2. A patient is prescribed finasteride (Proscar) for benign prostatic hyperplasia (BPH). What should the nurse include in the patient teaching regarding the expected outcomes of this therapy?
- A. The medication will cure BPH after treatment is complete.
- B. The effects of the medication may take several weeks or months to become noticeable.
- C. The medication may cause increased hair growth.
- D. The medication may decrease libido.
Correct answer: B
Rationale: The correct answer is B. The effects of finasteride in treating BPH may take several weeks or months to become noticeable, so patients should be informed about this expected time frame. Choice A is incorrect because finasteride does not cure BPH but helps manage symptoms. Choice C is incorrect as increased hair growth is a side effect of finasteride, not an expected outcome for BPH treatment. Choice D is also incorrect as decreased libido is a potential side effect of finasteride, not an expected outcome for BPH treatment.

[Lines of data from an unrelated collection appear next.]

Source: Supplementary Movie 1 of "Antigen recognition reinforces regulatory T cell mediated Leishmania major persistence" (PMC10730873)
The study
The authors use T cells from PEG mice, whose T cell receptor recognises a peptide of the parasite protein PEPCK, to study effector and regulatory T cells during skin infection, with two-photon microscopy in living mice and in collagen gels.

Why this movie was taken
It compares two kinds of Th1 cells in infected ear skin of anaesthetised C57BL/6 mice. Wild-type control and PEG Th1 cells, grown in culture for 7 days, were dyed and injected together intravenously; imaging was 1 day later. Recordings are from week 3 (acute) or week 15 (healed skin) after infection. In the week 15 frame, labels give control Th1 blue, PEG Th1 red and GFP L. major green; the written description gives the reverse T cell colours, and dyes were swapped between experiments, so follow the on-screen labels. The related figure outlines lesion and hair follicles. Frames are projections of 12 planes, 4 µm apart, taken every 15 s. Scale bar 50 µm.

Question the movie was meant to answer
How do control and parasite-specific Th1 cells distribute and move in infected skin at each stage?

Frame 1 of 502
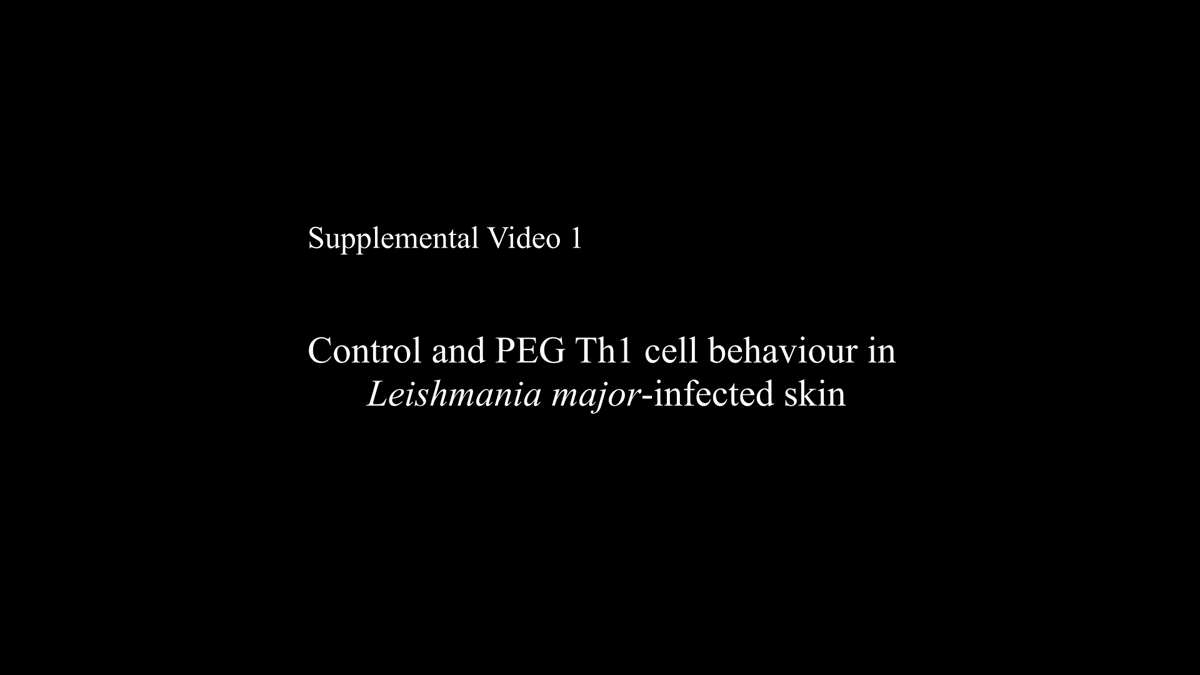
Leishmania major lives in the skin mainly inside phagocytes such as macrophages and monocyte-derived cells, which present parasite peptides on MHC class II. From other work, Th1 cells that recognise these peptides release interferon-γ, which drives infected and neighbouring phagocytes to make nitric oxide and kill parasites. Healing is usually incomplete, and a small parasite population persists in clinically resolved skin.

To act, a circulating Th1 cell must leave dermal vessels through inflamed endothelium, crawl through collagen and find a presenting cell. T cell receptor engagement commonly slows or arrests a crawling cell, whereas chemokines and inflammation can recruit and guide T cells whatever their specificity. Injecting PEG and control Th1 cells together separates these influences: both meet the same tissue, but only the PEG population is enriched for PEPCK recognition. Comparing week 3 with week 15 then asks how their positioning and motility depend on parasite load and inflammation. One day after transfer, both have had time to enter the skin.

This frame is only the title card, naming control and PEG Th1 behaviour in infected skin; it shows no cells or parasites, so the state of the tissue cannot yet be judged.

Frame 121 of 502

3. Which immunoglobulin presents the first challenge to the antigen?
- A. IgA
- B. IgG
- C. IgM
- D. IgE
Correct answer: C
Rationale: IgM is the first immunoglobulin to challenge the antigen during an immune response. IgM is the primary antibody produced during the initial or primary immune response. It is efficient in agglutination and complement activation, making it crucial in the early stages of defense. IgA is mainly found in mucosal areas and secretions. IgG is the most abundant antibody in circulation and is involved in secondary immune responses. IgE is primarily associated with allergic reactions and parasitic infections. Therefore, IgM is the correct choice as it acts first during the immune response, while the other immunoglobulins have different roles and functions.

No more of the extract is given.